• _Action item_
Give back an exact copy of the lines in the records below, from the line that has "The authors use" through the line that has "Why this movie was taken", and nothing besides.

Extracted records

_ _ _ _

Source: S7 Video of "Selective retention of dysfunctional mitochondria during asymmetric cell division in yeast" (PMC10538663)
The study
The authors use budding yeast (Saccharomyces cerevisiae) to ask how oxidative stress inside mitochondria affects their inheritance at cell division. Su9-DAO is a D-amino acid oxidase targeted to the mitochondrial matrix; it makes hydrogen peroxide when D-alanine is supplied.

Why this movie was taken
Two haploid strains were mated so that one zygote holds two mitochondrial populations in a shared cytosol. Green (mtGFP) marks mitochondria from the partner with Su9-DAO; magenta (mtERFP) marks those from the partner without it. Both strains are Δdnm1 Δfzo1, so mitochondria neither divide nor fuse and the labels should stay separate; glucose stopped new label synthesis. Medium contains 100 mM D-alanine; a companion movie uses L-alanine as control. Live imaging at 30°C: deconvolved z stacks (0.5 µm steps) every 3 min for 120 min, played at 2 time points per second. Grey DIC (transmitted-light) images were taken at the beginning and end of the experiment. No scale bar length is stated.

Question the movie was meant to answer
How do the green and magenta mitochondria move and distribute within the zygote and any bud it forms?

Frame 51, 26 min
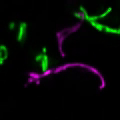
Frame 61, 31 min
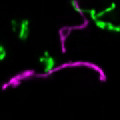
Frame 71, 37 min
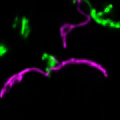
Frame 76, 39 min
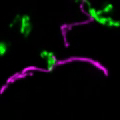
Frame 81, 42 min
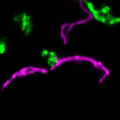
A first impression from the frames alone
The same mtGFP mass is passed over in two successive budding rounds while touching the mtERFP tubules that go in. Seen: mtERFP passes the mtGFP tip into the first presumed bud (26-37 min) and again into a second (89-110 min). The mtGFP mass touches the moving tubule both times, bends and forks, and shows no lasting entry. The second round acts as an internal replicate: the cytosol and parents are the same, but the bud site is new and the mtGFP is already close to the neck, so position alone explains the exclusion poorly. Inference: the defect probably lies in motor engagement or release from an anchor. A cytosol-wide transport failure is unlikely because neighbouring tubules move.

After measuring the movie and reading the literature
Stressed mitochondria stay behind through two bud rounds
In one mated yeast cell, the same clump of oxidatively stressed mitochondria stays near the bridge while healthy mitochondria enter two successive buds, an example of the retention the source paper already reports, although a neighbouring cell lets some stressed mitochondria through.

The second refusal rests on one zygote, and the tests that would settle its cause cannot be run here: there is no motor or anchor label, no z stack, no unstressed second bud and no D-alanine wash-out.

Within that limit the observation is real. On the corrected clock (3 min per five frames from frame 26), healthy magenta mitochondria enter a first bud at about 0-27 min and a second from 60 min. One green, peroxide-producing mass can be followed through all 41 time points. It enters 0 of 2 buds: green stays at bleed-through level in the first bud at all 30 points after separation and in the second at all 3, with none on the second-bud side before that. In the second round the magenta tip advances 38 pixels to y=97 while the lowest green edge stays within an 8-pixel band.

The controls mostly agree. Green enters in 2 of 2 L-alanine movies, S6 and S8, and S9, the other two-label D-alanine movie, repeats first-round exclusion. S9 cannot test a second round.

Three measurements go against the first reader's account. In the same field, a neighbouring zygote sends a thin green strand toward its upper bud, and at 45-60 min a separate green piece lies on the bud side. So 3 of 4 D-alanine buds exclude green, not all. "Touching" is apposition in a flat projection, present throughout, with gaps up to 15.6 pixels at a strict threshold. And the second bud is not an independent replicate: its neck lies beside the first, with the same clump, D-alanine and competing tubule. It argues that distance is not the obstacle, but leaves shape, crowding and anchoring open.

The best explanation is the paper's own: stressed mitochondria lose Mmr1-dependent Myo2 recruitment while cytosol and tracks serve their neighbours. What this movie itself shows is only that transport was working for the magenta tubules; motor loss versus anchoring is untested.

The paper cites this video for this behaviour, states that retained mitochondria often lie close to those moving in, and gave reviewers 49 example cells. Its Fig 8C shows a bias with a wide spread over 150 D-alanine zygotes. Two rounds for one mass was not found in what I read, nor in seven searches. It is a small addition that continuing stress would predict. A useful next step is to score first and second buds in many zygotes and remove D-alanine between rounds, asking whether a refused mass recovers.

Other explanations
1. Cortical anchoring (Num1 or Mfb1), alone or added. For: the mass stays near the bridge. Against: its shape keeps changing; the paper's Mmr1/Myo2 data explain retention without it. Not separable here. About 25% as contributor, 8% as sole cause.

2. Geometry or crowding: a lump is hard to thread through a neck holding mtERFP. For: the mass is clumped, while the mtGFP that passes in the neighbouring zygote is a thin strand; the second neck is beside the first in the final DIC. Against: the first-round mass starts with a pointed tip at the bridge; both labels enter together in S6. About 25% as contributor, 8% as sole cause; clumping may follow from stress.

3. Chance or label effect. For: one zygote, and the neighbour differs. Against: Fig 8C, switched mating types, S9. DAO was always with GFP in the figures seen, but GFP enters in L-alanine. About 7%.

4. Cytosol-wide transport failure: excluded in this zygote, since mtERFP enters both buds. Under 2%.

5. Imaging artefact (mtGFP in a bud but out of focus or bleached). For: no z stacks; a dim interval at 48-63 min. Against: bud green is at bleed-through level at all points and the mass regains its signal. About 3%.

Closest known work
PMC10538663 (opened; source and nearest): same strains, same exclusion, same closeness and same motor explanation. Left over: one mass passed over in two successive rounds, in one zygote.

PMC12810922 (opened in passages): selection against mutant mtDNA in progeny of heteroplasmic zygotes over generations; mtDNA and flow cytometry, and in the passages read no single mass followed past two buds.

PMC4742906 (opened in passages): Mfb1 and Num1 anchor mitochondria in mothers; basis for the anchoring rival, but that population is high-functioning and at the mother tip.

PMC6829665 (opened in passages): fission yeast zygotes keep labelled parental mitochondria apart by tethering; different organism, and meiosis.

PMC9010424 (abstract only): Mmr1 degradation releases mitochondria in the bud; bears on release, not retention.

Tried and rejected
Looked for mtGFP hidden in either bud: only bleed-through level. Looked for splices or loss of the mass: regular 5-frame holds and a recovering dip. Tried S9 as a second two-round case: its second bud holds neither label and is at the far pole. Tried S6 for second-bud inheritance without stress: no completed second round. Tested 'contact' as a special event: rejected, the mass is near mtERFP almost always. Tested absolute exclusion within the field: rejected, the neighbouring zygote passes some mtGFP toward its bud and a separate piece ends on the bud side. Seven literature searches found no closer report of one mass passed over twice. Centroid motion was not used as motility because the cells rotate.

_ _ _ _

• _Answer section_
The authors use budding yeast (Saccharomyces cerevisiae) to ask how oxidative stress inside mitochondria affects their inheritance at cell division. Su9-DAO is a D-amino acid oxidase targeted to the mitochondrial matrix; it makes hydrogen peroxide when D-alanine is supplied.

Why this movie was taken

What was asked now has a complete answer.